----- Input material -----

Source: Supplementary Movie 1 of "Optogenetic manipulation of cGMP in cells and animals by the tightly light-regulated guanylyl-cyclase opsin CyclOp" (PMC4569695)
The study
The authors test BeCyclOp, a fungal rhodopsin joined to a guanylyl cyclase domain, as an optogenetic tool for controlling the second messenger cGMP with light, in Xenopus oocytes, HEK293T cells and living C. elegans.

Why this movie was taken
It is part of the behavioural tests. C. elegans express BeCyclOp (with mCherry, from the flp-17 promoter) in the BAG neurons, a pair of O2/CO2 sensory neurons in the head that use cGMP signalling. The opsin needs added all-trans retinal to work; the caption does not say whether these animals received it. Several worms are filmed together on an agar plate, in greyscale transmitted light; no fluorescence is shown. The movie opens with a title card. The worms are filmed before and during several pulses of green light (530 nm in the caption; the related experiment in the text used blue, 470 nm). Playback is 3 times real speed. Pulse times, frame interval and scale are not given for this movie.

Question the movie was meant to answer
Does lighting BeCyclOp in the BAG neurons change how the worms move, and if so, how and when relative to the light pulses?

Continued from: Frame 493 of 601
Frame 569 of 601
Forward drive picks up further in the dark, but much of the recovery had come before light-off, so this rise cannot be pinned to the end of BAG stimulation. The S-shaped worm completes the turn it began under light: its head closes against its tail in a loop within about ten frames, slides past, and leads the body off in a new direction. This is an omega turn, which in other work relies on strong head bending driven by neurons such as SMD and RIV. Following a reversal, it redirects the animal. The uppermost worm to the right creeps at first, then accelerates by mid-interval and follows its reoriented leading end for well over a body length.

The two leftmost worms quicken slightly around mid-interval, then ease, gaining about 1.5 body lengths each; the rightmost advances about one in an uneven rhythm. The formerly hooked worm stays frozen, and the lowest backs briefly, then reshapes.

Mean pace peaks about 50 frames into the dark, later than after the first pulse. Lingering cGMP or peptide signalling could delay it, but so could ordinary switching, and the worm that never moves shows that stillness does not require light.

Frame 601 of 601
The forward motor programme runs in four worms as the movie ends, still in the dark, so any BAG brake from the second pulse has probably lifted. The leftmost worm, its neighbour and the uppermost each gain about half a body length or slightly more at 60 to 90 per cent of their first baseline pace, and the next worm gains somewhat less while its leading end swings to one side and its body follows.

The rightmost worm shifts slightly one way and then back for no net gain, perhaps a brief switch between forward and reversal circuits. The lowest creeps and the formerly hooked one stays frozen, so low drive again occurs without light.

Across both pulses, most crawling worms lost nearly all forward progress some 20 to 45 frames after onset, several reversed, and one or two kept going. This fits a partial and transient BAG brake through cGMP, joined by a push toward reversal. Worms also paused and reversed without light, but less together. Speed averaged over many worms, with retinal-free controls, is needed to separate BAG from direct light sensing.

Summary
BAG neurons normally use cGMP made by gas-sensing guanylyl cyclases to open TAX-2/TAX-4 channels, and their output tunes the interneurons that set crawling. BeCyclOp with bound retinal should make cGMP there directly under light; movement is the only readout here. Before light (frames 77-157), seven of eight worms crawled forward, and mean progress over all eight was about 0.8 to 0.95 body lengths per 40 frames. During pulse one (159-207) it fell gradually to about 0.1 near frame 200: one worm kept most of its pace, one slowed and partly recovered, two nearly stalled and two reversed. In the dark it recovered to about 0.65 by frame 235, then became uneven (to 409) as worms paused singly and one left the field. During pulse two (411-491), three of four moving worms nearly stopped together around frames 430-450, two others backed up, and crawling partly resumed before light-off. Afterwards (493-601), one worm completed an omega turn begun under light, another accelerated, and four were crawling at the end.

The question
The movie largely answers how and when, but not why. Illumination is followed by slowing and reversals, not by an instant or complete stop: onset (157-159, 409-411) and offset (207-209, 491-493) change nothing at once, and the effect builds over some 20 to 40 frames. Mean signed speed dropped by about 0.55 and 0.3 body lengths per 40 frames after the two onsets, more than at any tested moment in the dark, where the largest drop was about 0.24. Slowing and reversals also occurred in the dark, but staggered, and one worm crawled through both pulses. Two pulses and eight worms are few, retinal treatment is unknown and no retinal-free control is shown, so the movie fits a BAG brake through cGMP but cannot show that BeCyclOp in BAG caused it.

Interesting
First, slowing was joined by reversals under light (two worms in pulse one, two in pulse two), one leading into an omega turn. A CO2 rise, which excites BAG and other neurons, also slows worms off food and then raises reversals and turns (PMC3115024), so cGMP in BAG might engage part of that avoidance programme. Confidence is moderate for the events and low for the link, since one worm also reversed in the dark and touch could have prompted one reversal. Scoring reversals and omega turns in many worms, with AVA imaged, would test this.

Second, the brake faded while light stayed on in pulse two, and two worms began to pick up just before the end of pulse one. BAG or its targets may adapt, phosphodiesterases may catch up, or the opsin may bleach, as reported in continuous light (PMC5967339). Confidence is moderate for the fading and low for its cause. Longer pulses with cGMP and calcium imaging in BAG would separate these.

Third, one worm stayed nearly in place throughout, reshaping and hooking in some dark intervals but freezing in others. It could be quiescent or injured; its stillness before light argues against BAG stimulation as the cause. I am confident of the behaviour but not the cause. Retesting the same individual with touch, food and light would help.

-----

Exercise goal:
For this task, write out exactly the lines of the entries above, starting at the line with "The authors test" and ending at the line with "Why this movie was taken", both included, and no others.

Answer:
The authors test BeCyclOp, a fungal rhodopsin joined to a guanylyl cyclase domain, as an optogenetic tool for controlling the second messenger cGMP with light, in Xenopus oocytes, HEK293T cells and living C. elegans.

Why this movie was taken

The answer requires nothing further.